Настроение у меня сложилось — лучше некуда. Дерганое такое, липкое веселье. Хихикаю беспрестанно. Нежусь в объятиях великой блудницы: войны. Смута ожидания, дурные чудеса по дороге; вонь Авлиды — отхожей ямы, куда справляют великую нужду десятки тысяч медноблещущих героев. Почему-то раньше ни разу не слыхал, чтоб певец дерьмо солдатское восхвалял-описывал. Все большей частью гром, молния и бурнокипящие деяния. То ли певцы меж собой сговорились, то ли мне в жизни не повезло.
На неправильную войну угодил.
Вон, к вождю вождей Агамемнону, к самому носатому вызвали, а я хихикаю, как дурак. Иду помаленьку, хромаю от большой преисполненности мудрыми советами — и хихикаю. Хуже икоты.
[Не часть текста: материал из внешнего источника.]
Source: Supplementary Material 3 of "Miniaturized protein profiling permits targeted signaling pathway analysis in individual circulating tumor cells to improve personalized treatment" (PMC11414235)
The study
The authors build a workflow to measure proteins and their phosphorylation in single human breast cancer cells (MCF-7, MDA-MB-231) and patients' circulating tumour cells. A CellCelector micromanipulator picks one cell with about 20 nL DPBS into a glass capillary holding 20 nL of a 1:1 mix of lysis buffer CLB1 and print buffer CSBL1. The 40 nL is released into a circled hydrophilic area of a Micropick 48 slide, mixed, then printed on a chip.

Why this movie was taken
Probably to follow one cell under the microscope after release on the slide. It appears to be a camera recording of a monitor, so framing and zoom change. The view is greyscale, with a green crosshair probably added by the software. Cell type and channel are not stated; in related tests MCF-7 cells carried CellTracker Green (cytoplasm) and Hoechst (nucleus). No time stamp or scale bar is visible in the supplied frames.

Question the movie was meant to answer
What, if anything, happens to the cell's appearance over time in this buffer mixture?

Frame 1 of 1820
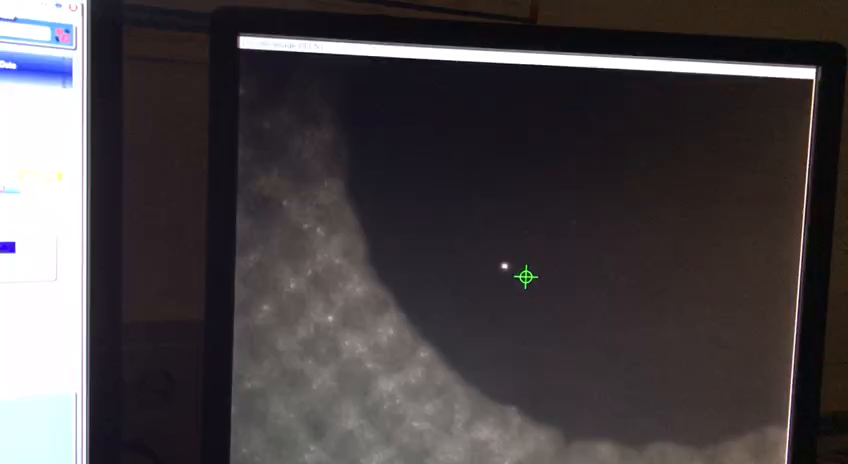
The system is probably one human breast cancer cell placed in a nanolitre droplet of lysis and print buffer. An intact cell holds its proteins and their phosphorylation states behind a lipid plasma membrane, with the DNA enclosed in the nucleus. Lysis buffers generally work by dissolving or permeabilising that membrane, so soluble cytoplasmic proteins escape while chromatin can stay behind longer. Here CLB1 makes up only about a quarter of the final 40 nL if mixing is complete, so the experiment asks whether this weakened mixture still opens the cell. A cell of a few picolitres would dilute its contents roughly ten-thousandfold, so released dye should fade into the background.

At this moment the cell is probably the single compact bright spot in the dark, smooth-edged hydrophilic area, bounded by the brighter, textured surround of the slide. Its signal is still concentrated, with no visible halo, so there is no sign yet that its contents have dispersed. That fits a cell retaining its cytoplasmic dye, but a Hoechst-stained nucleus inside an already leaky cell could look the same, since the channel is unknown and the spot is too small to resolve a membrane. The cell may also have met the buffer earlier, in the capillary, so this frame need not mark the start of lysis.

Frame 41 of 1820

Ты, гонец, на меня брось коситься. Не играй бровями.
Герою смех к лицу.
В шатре микенский ванакт был не один. На скамеечке в углу прикидывался совиным чучелом Калхант: моргал, куцую бороденку пощипывал. Небось оттого и куцая, что все время щиплет. Хмельной Гелиос шалил с тканью шатра, и взгляд терялся среди хаотического мелькания бликов. Очень хотелось сплюнуть: по дороге, стараниями забияки-ветра, наглотался песка вдоволь. Но не плевать же в шатре под ноги богоравному хозяину!
От этой мысли плюнуть хотелось вдвое больше.
— Радуйся, Лаэртид! — поднялся навстречу Агамемнон; сверкнуло золото скипетра, с которым ванакт и дневал, похоже, и ночевал. А с лица-то спал, осунулся, желтизна в щеки брызнула. От недосыпа, должно быть. От дум державных.
— Как доплыл? Когда вернулся?
Не водилось за ним раньше подобного участия. За царственным нашим. И в глаза не смотрел. Сам беседу ведет, а глядит мимо уха. Или поверх темечка — если на целую голову выше, оно хорошо получается. Вроде как вдаль. Вроде как нету тебя рядом, муха ты, шмель, сорока-стрекотуха, а ванакт сам с собой умные мысли из пустого в порожнее переливает. Зато нынче в упор видит: кивает, кривит тонкие губы в улыбке.